Recursive type definitions? Self keyword? Let’s look at some examples. First, consider the humble linked list, the nodes of which contain some data and possibly also a link to another node:

struct LinkedList {
    data: u8,
    link: Option<Box<LinkedList>>,
}

The link field refers back to the object’s own type, so this is a recursive type definition. In this case, the data field contains a u8. Except, actually, the requirements just changed. Now the data needs to be generic. Okay, just a little change to make:

struct LinkedList<T> {
    data: T,
    link: Option<Box<LinkedList<T>>>,
}

Obviously the data field was updated, and the struct had to be made generic accordingly. But on top of that, the recursive field also had to be updated. Kind of annoying, but it should be fine going forward. Except, no, wait, the requirements changed again. Now instead of an owned value, we’re going to take a reference. Gotta update with a lifetime now:

struct LinkedList<'t, T> {
    data: &'t T,
    link: Option<Box<LinkedList<'t, T>>>,
}

Okay I am starting not to like this. Every time the struct gets updated, the recursive field gets updated too. Lifetime soup. There’s gotta be a better way. Oh hey, there is. Clippy says:

error: unnecessary structure name repetition
  |
  |     link: Option<Box<LinkedList<'t, T>>>,
  |                      ^^^^^^^^^^^^^^^^^ help: use the applicable keyword: `Self`

Instead of explicitly referring to the object by name, the Self keyword can be used instead:

struct LinkedList<'t, T> {
    data: &'t T,
    link: Option<Box<Self>>,
}

Well would you look at that. Now the type definition can undergo further changes and the recursive field can be left undisturbed.

Self is not just for struct. It is also for enum. For example, the definition of a basic Lisp language:

enum Expr<NumType, SymType> {
    Number(NumType),
    Symbol(SymType),
    Define(SymType, Box<Self>),
    Call(Box<Self>, Vec<Self>),
    Lambda(Vec<SymType>, Box<Self>),
    If(Box<Self>, Box<Self>, Box<Self>),
}

The Rust language reference also says that union can be recursive. But unions are already unsafe, so I didn’t implement this new feature for them. Recursive unions are not just unsafe, but exotically unsafe, and probably shouldn’t be messed with.

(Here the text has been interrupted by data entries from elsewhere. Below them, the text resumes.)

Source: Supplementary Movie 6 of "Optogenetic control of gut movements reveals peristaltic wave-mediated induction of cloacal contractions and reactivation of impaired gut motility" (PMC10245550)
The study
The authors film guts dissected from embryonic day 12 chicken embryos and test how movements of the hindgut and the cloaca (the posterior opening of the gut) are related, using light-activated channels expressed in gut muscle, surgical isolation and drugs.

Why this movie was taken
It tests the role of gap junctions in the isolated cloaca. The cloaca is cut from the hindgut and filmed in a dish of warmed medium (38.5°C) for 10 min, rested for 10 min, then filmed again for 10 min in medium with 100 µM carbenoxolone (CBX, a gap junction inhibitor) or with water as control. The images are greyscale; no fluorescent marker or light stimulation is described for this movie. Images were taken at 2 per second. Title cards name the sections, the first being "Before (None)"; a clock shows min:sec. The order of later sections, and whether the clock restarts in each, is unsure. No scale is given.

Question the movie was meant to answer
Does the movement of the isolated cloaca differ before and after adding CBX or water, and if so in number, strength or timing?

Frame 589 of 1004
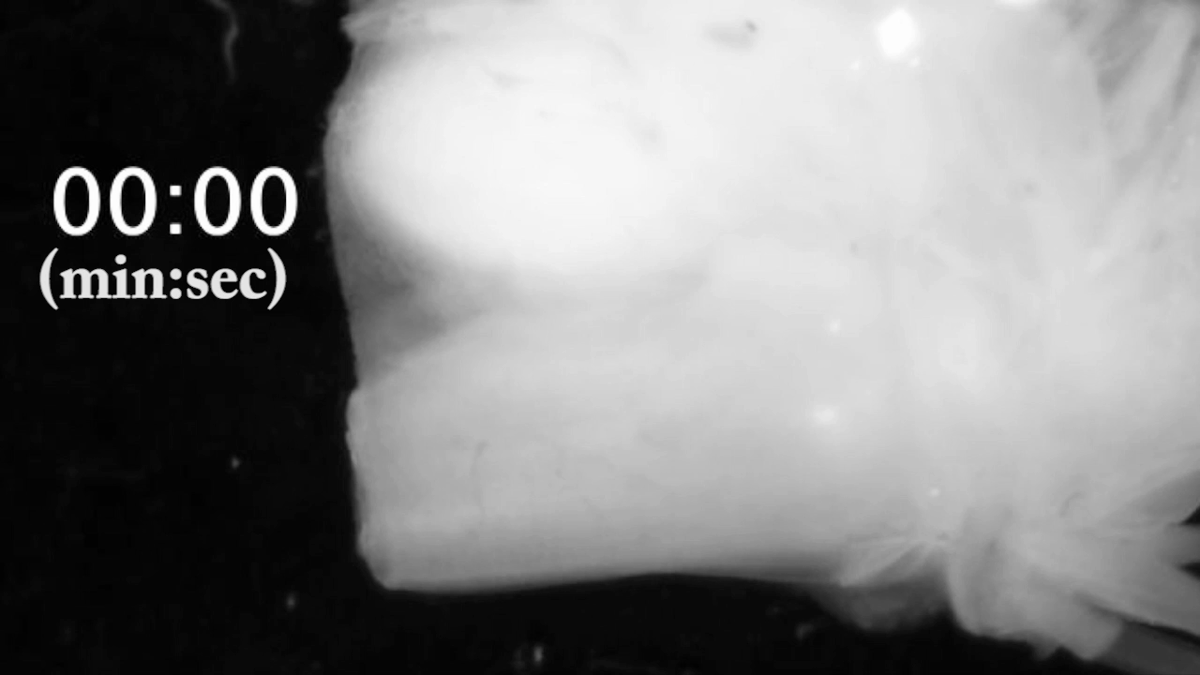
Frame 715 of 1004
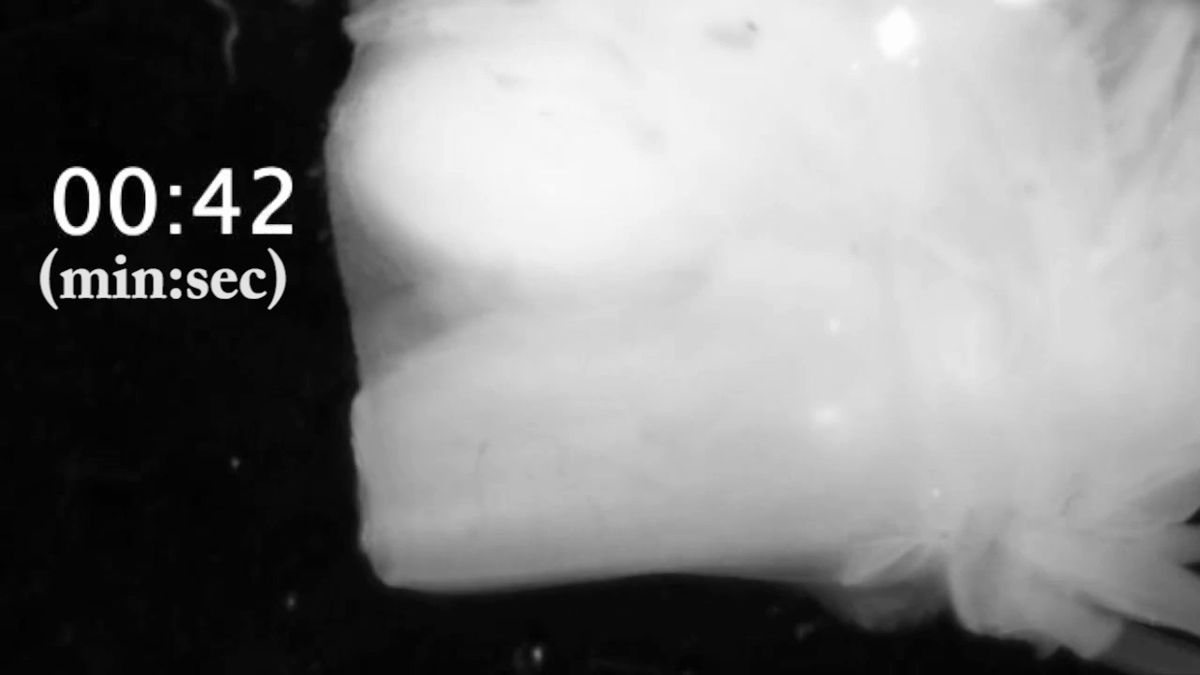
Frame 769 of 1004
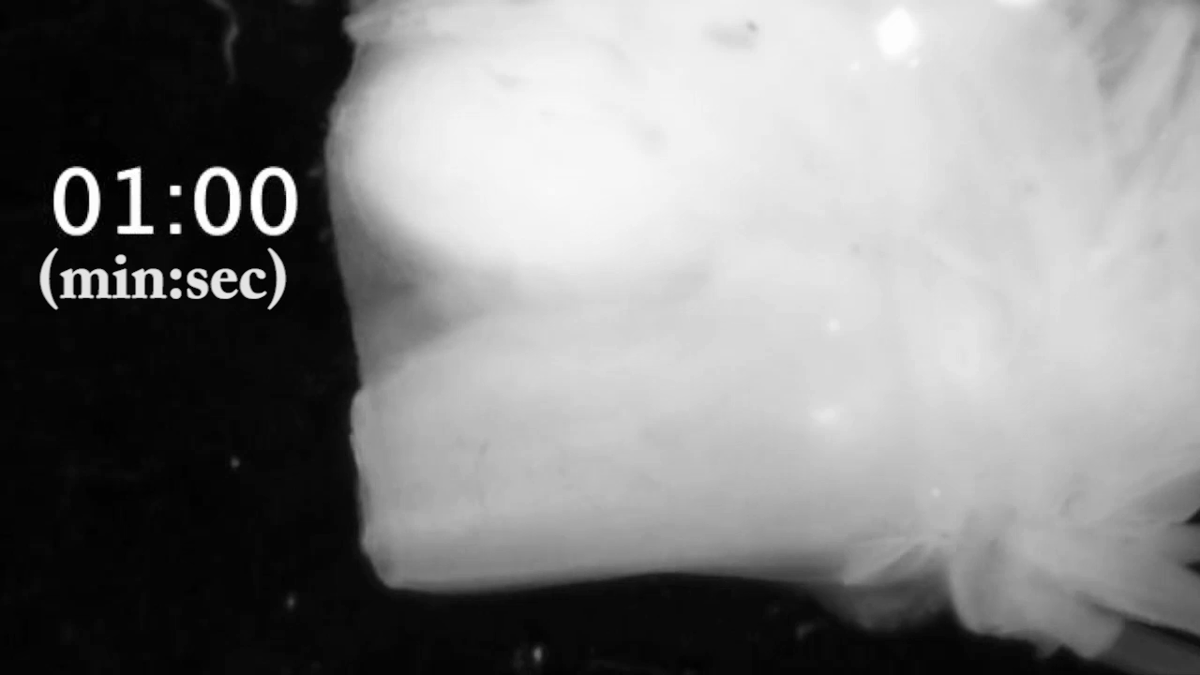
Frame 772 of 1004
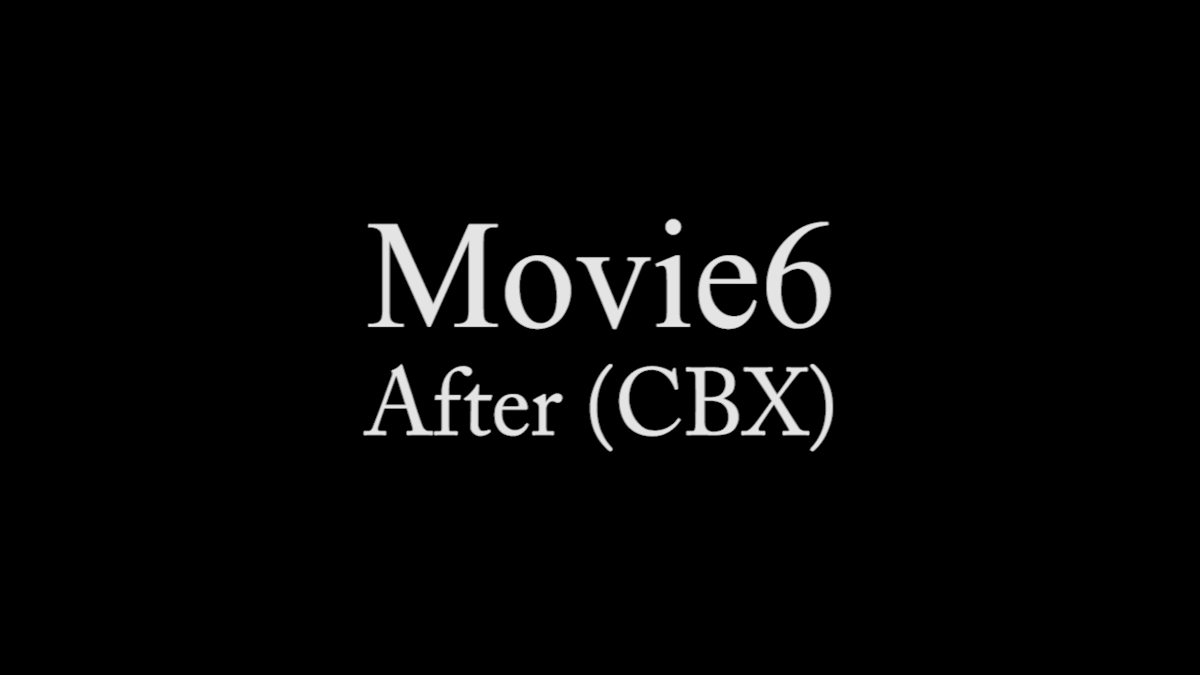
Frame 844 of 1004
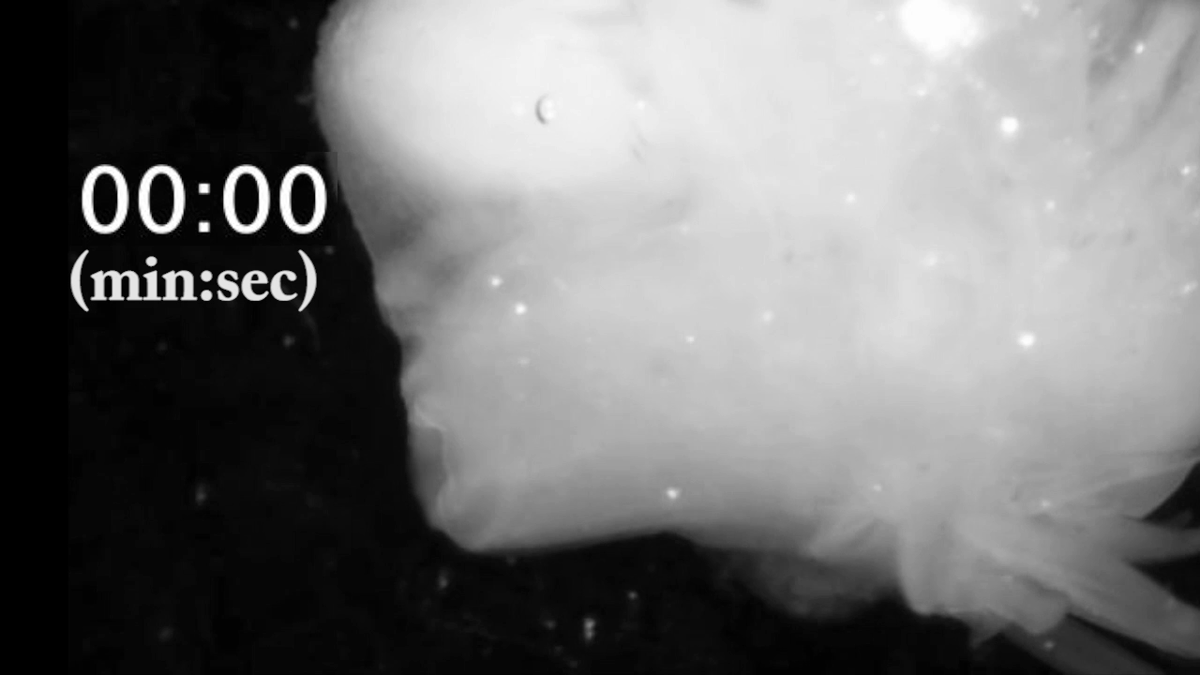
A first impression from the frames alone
Isolated cloacal muscle contracts far more strongly in CBX than before it. Seen: the untreated cut end draws in four times by about 1% of lobe length. In CBX it draws in by about 7 to 9% (peak at 26 to 27 s), then more weakly at about 41 s and slightly at about 51 s, with recoil between and debris still. Number and spacing change much less than size. The water cloaca also became more active, but only reached 2 to 3%. Inference: coupling to quiet tissue may drain current and restrain the muscle, so blocking it releases strong contraction. CBX acting on nerves, calcium channels or pannexins, or late recovery from surgery, are rivals. A gap junction inhibitor would more simply be expected to weaken a coupled muscle.

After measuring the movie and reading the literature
Gap-junction drug makes isolated cloaca contract strongly
A chick embryo cloaca cut from its gut barely moves, but with the gap junction inhibitor carbenoxolone its cut end pulls in strongly and repeatedly, which the source paper itself reports and plots.

What cannot be settled comes first: the source experiment has no second gap junction blocker, inactive relative, nerve block or washout, and it tests contraction counts rather than sizes. The movies cannot supply these, so the mechanism is open.

What is seen is clear. A chick cloaca cut from its hindgut largely stops its strong contractions, as this group had shown. In carbenoxolone (CBX) the cut face pulls in by 6.6-6.8% of lobe length at 26 s, 3.4-3.7% at 40 s and about 0.5% at 51 s; the same cloaca before moved by 0.2-0.3%. Debris stays still and equally sharp, so this is not a shift or focus change. Strong retraction appears in 3 of 3 filmed CBX cloacae and 0 of 3 untreated ones, although only one CBX cloaca has its own 'before' clip.

Some measurements go against the finding as written. The untreated pulls are well below 1%, and some apparent activity is a compression pulse. The water cloaca reaches 2.6-4.3%, so as a fraction of the lobe CBX's largest pull is only about 1.5-1.8 times water's. Handling or recovery therefore explains a part. 'Number and spacing change much less than size' comes from comparing single minutes; the plotted 10 min traces for this cloaca show about four small twitches before and more than 15 large peaks after.

The paper already reports the result: 'intense amplitudes', this movie cited, traces plotted, and median 12.5 against 3 peaks per 10 min with six cloacae each. It also infers a latent ability held down by gap junction signals, perhaps by spreading nitric oxide. The reader's electrical-loading version is a variant with no test.

Rivals stay live. CBX at this dose acts on calcium release and mitochondria in endothelium without gap junctions. Enoxolone first excites and then silences embryonic mouse gut, although CBX activity here does not fade. Chick hindgut organoids showed no detectable contraction change in 100 uM CBX.

One modest point is left: the plotted water cloaca has about 11 peaks at or just below the counting threshold, so some of the published rise in number may be a rise in size. That rests on one plotted cloaca counted by eye, and the nearly flat untreated trace speaks against it as the whole story. The finding is ordinary, largely seen correctly, and already published.

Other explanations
1. Off-target CBX action, about 40%. For: 100 uM CBX blocks IP3-evoked calcium release and depolarises mitochondria in endothelium, not through gap junctions; 100 uM CBX had no detectable effect on chick hindgut organoid contractions. Against: blocked calcium release would more simply weaken muscle. Untested in cloaca.
2. Over-excitation typical of these blockers, about 30%, overlapping the others. For: enoxolone gives a burst of calcium waves in embryonic mouse gut, then silence by about 10 min. Against: activity here spans minutes 10-20 without fading.
3. Recovery from surgery or handling: a part for certain, under 10% as the whole. For: water raises the median from 0 to 3 per 10 min and the filmed water cloaca pulls 2.6-4.3%. Against: 12.5 vs 3.
4. Stage, focus or brightness artefact, under 2%.
5. Clip choice: shown, for the number and spacing claim only.

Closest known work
Nearest: PMC10245550 (opened, the source), same result and same gap junction inference; left over is only the electrical-loading idea (untested) and the uncounted small peaks.
PMC8874353 (opened): isolated cloaca loses strong contractions, repeated 5 times; no CBX test in the passages read.
PMC12373395 (opened): 100 uM CBX or 18b-glycyrrhetinic acid, no detectable effect on chick hindgut organoid contractions (CBX interval medians 14.0 and 11.9 s).
PMC11458798 (opened): enoxolone first excites, then silences calcium waves in embryonic mouse gut.
PMC6335571 (opened): 18b-glycyrrhetinic acid reduces bladder contraction amplitude, the opposite direction.
PMC9328419 (opened): off-target actions of CBX in endothelium.
PMC11903454 (opened, passages only): suppressed latent rhythm in chick caecum, unveiled by cutting (abstract); no CBX passage returned.

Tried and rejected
Stage shift, focus and brightness as causes: rejected. Frame-difference peaks in untreated sections: many are the codec pulse, also in background and body. Optical flow at the folding CBX cut end: unreliable. Phase correlation of the body read zero x motion everywhere while optical flow saw 4.7 px in CBX, so it is too insensitive to count as a control. Whole-face tracking at threshold 80 failed in CBX (an impossible 161,680 px), so only 40 and 60 are used there. First reading of Movies 5 and 7 ran out of memory, redone. Lobe lengths are approximate and no scale is given, so percentages between cloacae are rough. Searches found no other gut paper with contraction enhanced by CBX; only open papers were searchable.

It might be argued that using Self in type definitions is not idiomatic. Certainly it is not very common. But to me that just means it is a good language feature that is poorly publicized. I myself didn’t learn about it until I had to update a recursive struct to be generic. I was annoyed that the use_self lint hadn’t alread told me that Self could be used there. Hence the new feature.

But still, what if you have recursive type definitions and you enable the opt-in use_self lint and you really, really do not want to use Self? Well there is something for you too. Just add recursive-self-in-type-definitions = false to your Clippy configuration file and you won’t have to hear about it.

Discussion Questions

  1. Have you used Self in recursive type definitions?
  2. Were you aware that this is even possible?
  3. Have you used Self in impl blocks?
  4. Does the new check have any false negatives?
  5. Does the new check have any false positives?
  6. Are there any uses for recursive unions?